— Exercise goal —
Only the number is needed: how many lines of the entries below contain the word "imaging".

— Available data —
== Segment start ==
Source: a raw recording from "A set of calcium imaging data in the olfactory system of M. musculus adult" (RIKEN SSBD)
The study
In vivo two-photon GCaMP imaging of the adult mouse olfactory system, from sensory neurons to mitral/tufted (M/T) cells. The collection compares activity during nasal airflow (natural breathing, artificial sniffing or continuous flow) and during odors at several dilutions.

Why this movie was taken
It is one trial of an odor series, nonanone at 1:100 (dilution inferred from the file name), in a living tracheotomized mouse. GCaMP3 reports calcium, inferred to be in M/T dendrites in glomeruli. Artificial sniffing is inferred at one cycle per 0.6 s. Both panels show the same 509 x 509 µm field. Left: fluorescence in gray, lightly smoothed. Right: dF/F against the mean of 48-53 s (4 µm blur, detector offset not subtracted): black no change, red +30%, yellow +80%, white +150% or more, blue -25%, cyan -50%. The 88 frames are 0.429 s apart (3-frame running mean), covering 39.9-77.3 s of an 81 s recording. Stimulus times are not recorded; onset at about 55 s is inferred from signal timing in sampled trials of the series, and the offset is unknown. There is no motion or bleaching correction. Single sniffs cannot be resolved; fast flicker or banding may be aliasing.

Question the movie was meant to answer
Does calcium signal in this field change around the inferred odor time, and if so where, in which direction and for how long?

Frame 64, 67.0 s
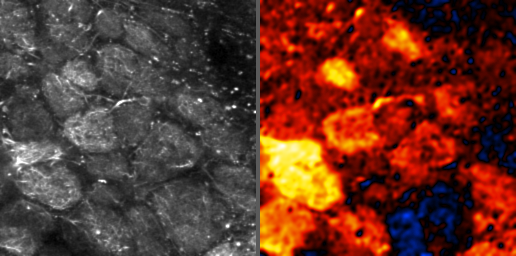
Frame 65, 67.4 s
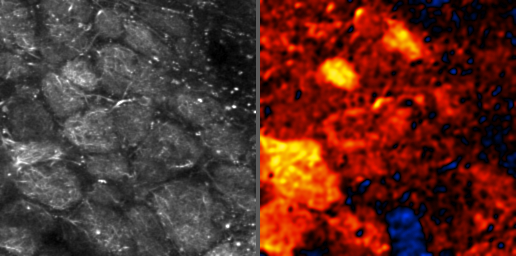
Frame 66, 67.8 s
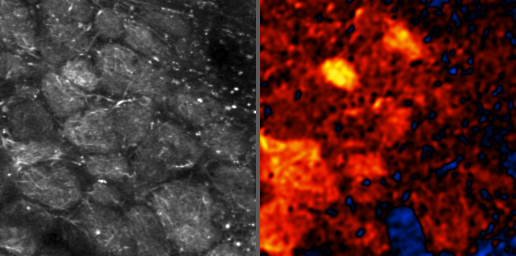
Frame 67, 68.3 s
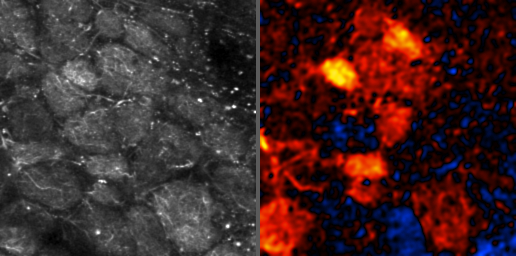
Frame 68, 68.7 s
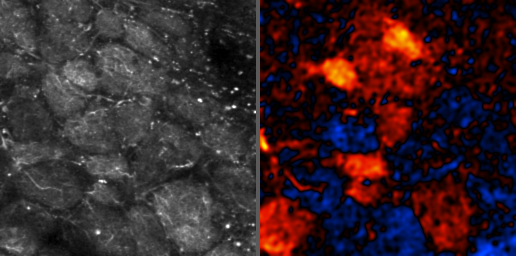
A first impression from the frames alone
The end of the response may be one abrupt switch in both directions, spread over three frames by averaging. Seen and from the notes: after 67.0 s the oval goes about 80, 50, 30, 0% and its cap about 110, 75, 45, 15%, while the off-responder goes about 12, 23, 35, 45%. Follows from the method: a 3-frame running mean turns a single-frame step into three nearly equal increments, which these sequences resemble, in both signs and at the same frames. Inference: the raw tufts may lose or gain most of their signal within one 0.43 s frame. That would make the notes' estimate of speed, and the link to GCaMP3 decay, too slow. The onset of the oval (about 50-65, 110-130, then 150% or more) has the same shape, so the described 'build-up' may also be largely filtering. A loss this abrupt would be fast for GCaMP3 and suggests active termination, undersampled sniff-locked signal, or a brief mechanical shift.

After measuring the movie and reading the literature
Odor response ends fast, not in one switch
When the odor signal ends, the brightest odor-processing clusters in one mouse's brain lose roughly two thirds of their remaining calcium signal every 0.4 seconds while a few neighbours briefly light up, and although the movie's averaging smears this over three frames, it is an ordinary fast decay that differs between clusters, not one switch.

No stimulus trace, airflow trace or unaveraged recording exists here, so the odor's end and any mechanism are inferred. What can be tested is whether the response ends in one switch. In the clearest glomeruli it does not.

The reader was right that averaging shapes the movie. Pre-odor noise in two trials has the correlation of a three-frame mean; the third is less clean. Three large increments appear between frames 64 and 67. Undoing the average, the oval's onset takes one raw frame in 3 of 3 trials, from 0 to 207-237%, so its apparent build-up is largely filtering. The small off-responder also rises in one clean step in this trial, but that pattern appears in only 1 of 3.

The falls differ. In the oval and cap, about 65-75% of the oval's remaining signal goes in one raw frame, followed by a tail. An exponential of 0.30-0.45 s beats a step in 6 of 6 traces by BIC 28-57, while 120 simulated true steps never exceeded 11. Across ten glomeruli and three trials the exponential is ahead in 30 of 30, by more than 10 in 23. The weak cases count against a wider claim: the thread-filled glomerulus scores only 4-9, and one right-edge trace scores 0. A linear ramp fits better in 9 of 30, so the exact curve is open.

Nor is the ending shared by the field. One bright glomerulus holds for about two more frames in 3 of 3 reconstructions, although one trial's fit is ambiguous; the lower-left corner takes 2.6-3 s.

Could tissue movement do this? Trial 9 moves up to 0.5 pixel, about 1 um, at the bottom of the field over these frames, and the main movie 0.22 pixel there. That is small beside glomeruli 20-40 pixels wide. Bright puncta show no contrast jump at frames 64-67, and the same map of changes appears in both replicates.

The speed is ordinary. Published GCaMP decay rates of 1-5 per second include the measured 2.5, though not specifically for these dendrites. A ripple near 3.5 frames is stronger during odor than before or after in 30 of 30 traces. A 0.6 s sniff would alias to that period; if so, calcium already falls at a similar rate between sniffs.

Fast on/off kinetics in tufted cells and off-responses in mitral cells are in print. The useful result is a correction: speeds read from this averaged movie are too slow, and nothing here requires active termination.

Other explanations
1) True one-frame step in both directions (the reader's). For: off-responder in 1/3 trials; thread-filled glomerulus weak in 3/3. Against: the evidence exceeds anything from 120 injected steps in 6/6 oval and cap traces, and x78,y75 stops later in 3/3. About 6% for the falls; for rises, one-frame changes are possible but unresolved.
2) Active termination faster than the indicator. Against: tau is inside published GCaMP rates. Inhibition that simply stops firing is not excluded; nothing tests it. About 6% for termination that must be active.
3) Lateral or axial shift. For: trial 9 moves up to 0.5 px (1 um) at the bottom over these frames, main bottom 0.22 px, and puncta contrast varies by up to 0.08 after frame 67 in main. Against: those are small beside glomeruli 20-40 px wide; puncta contrast holds at 0.91-0.93 over frames 64-67 in main and 0.94-0.98 in trial 7, no jump; trials drift differently and give the same map. About 2%.
4) Sniff undersampling. Contributes the dip and rebound in the raw oval (86, 112), not the lasting fall.
5) Light or detector change. Against: opposite signs and staggered times. Under 1%.

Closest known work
Nearest: PMC4219419 (passages read), mouse bulb GCaMP: tufted cells have 'toggle-like behavior with fast on/off kinetics'; mitral cells occasionally have off-responses; no off-responses in almost 1000 external tufted cell-odor pairs. Same: fast offset, off-responses. Differs: cells, not glomerular tufts; other odors. Left as new: only the per-glomerulus timing in this field.
PMC8059884 (passages read): glutamate onto M/T dendrites returns fast in some glomeruli and slowly in others. Differs: glutamate sensor, 2 s odor.
PMC3578271 (passages read): off-responses in juxtaglomerular neurons. Differs: cell type and dye.
PMC6662826 (passages read): M/T off-period responses, excited and suppressed. Differs: cells, interneuron knockout.
PMC4630588 (passages read): GCaMP decay rates 1-5 per s; GCaMP3 decay 222-245 ms in cardiac myocytes.
PMC3610170 (passages read): M/T glomerular responses predicted by summing sniff responses; GCaMP2.
PMC6597857 (passages read): artificial inhalation, M/T GCaMP6f; passages did not cover offset after long odor.

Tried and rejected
Pure step for oval and cap. Fits without sniff ripple were poor (rms 5-6% for the oval) and were replaced. Shift. Saturation: none or 0.1% of pixels in the oval and cap in main. Exponential fits to the off-transient are uninformative because it is a pulse, so raw differences were used. Not settled: exponential against ramp. The averaged noise is correlated, so BIC was calibrated with injected steps and is not read as a probability; injected 0.4 s decays exceeded 6 in only 47%, so a weak score does not show a step.
== Segment end ==
— Problem solution —
2